Find the lines of the listing that contain the string "SPBs", and return them.
BEGIN DATA FOR PROCESSING
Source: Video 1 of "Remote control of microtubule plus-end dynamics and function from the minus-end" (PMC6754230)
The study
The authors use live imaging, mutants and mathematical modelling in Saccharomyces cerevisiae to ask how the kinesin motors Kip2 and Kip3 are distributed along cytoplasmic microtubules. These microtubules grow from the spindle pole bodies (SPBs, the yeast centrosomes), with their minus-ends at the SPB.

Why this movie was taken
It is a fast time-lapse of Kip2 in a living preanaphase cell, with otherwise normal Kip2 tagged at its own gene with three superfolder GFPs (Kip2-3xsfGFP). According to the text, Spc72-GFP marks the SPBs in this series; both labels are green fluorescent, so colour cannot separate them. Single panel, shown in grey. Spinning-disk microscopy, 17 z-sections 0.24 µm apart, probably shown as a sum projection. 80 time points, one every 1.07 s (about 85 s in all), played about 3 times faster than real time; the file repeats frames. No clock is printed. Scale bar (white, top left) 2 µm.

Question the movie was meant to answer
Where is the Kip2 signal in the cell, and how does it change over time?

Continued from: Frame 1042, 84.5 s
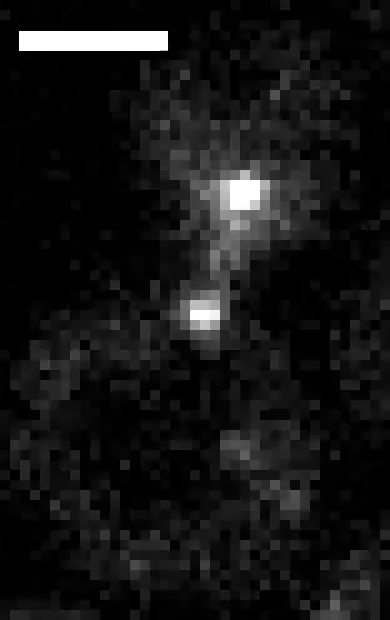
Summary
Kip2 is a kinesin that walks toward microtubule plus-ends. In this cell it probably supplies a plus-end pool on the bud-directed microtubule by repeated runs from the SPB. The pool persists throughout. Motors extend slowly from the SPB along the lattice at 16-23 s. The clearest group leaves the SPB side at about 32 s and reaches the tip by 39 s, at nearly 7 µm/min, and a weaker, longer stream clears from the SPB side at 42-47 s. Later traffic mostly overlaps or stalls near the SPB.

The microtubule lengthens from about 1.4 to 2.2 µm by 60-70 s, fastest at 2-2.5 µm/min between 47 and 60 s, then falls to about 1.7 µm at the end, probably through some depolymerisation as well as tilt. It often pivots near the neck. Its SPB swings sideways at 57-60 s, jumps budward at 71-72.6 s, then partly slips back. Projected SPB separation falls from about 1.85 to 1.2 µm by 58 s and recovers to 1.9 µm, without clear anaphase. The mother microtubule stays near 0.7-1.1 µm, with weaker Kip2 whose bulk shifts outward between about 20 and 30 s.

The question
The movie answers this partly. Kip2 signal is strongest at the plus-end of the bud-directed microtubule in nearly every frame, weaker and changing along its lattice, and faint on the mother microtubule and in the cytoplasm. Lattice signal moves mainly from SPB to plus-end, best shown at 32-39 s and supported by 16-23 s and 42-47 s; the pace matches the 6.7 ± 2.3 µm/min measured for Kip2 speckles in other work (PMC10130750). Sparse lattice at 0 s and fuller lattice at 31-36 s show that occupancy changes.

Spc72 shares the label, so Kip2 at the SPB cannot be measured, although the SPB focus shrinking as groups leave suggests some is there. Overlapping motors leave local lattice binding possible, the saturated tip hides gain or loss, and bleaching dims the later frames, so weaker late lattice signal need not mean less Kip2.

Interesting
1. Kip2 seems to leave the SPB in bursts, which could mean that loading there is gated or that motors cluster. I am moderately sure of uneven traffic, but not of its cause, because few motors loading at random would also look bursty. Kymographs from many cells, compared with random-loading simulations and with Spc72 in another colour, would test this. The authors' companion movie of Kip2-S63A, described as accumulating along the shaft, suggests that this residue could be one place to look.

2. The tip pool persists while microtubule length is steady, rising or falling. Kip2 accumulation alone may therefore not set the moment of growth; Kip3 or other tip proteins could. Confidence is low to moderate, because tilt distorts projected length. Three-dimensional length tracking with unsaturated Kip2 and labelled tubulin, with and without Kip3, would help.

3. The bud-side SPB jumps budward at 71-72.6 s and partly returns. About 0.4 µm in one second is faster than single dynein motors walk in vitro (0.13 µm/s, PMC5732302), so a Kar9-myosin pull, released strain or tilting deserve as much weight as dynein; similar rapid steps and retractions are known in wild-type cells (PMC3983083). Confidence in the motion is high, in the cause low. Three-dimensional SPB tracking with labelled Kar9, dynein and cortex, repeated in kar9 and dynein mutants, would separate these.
END DATA FOR PROCESSING
BEGIN DATA FOR PROCESSING
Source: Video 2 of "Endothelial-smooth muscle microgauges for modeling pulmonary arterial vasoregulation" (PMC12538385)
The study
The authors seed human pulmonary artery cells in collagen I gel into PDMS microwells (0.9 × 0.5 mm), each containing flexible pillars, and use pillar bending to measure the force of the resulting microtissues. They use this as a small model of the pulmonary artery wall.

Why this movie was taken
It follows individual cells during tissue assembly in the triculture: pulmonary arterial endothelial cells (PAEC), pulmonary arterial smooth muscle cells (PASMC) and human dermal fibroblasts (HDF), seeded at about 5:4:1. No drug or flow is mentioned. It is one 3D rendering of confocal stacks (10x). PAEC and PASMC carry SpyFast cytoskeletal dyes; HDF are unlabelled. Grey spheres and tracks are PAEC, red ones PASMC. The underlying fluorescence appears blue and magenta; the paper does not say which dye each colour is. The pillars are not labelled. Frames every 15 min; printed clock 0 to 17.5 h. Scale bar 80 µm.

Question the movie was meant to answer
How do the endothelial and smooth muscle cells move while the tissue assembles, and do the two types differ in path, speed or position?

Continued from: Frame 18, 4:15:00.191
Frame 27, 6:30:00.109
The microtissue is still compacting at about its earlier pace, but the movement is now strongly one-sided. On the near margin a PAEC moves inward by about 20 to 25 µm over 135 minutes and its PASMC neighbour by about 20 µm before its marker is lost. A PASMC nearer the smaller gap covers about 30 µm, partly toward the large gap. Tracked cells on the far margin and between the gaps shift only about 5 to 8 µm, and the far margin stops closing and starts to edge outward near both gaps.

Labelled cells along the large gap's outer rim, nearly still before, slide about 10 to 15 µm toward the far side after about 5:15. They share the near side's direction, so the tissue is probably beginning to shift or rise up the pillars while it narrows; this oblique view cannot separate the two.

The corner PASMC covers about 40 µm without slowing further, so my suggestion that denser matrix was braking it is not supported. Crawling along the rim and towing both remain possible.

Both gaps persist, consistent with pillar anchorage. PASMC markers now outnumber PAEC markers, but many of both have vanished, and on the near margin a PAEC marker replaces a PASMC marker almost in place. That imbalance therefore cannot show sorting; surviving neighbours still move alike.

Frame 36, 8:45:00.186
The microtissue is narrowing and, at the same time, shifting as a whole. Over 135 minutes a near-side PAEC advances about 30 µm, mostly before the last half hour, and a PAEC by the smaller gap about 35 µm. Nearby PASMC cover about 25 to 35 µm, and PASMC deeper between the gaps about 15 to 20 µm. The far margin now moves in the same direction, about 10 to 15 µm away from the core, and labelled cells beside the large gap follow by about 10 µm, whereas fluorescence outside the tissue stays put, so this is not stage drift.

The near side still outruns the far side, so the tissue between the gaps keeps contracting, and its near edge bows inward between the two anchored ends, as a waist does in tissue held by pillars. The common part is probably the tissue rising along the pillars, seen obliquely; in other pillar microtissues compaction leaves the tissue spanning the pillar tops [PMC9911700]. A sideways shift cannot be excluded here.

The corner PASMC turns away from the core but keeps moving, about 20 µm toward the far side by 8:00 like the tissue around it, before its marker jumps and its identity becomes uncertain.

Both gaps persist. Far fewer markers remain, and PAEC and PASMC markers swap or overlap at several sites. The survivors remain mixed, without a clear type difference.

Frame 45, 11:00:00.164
END DATA FOR PROCESSING
- **SOLUTION BELOW**
The authors use live imaging, mutants and mathematical modelling in Saccharomyces cerevisiae to ask how the kinesin motors Kip2 and Kip3 are distributed along cytoplasmic microtubules. These microtubules grow from the spindle pole bodies (SPBs, the yeast centrosomes), with their minus-ends at the SPB.
It is a fast time-lapse of Kip2 in a living preanaphase cell, with otherwise normal Kip2 tagged at its own gene with three superfolder GFPs (Kip2-3xsfGFP). According to the text, Spc72-GFP marks the SPBs in this series; both labels are green fluorescent, so colour cannot separate them. Single panel, shown in grey. Spinning-disk microscopy, 17 z-sections 0.24 µm apart, probably shown as a sum projection. 80 time points, one every 1.07 s (about 85 s in all), played about 3 times faster than real time; the file repeats frames. No clock is printed. Scale bar (white, top left) 2 µm.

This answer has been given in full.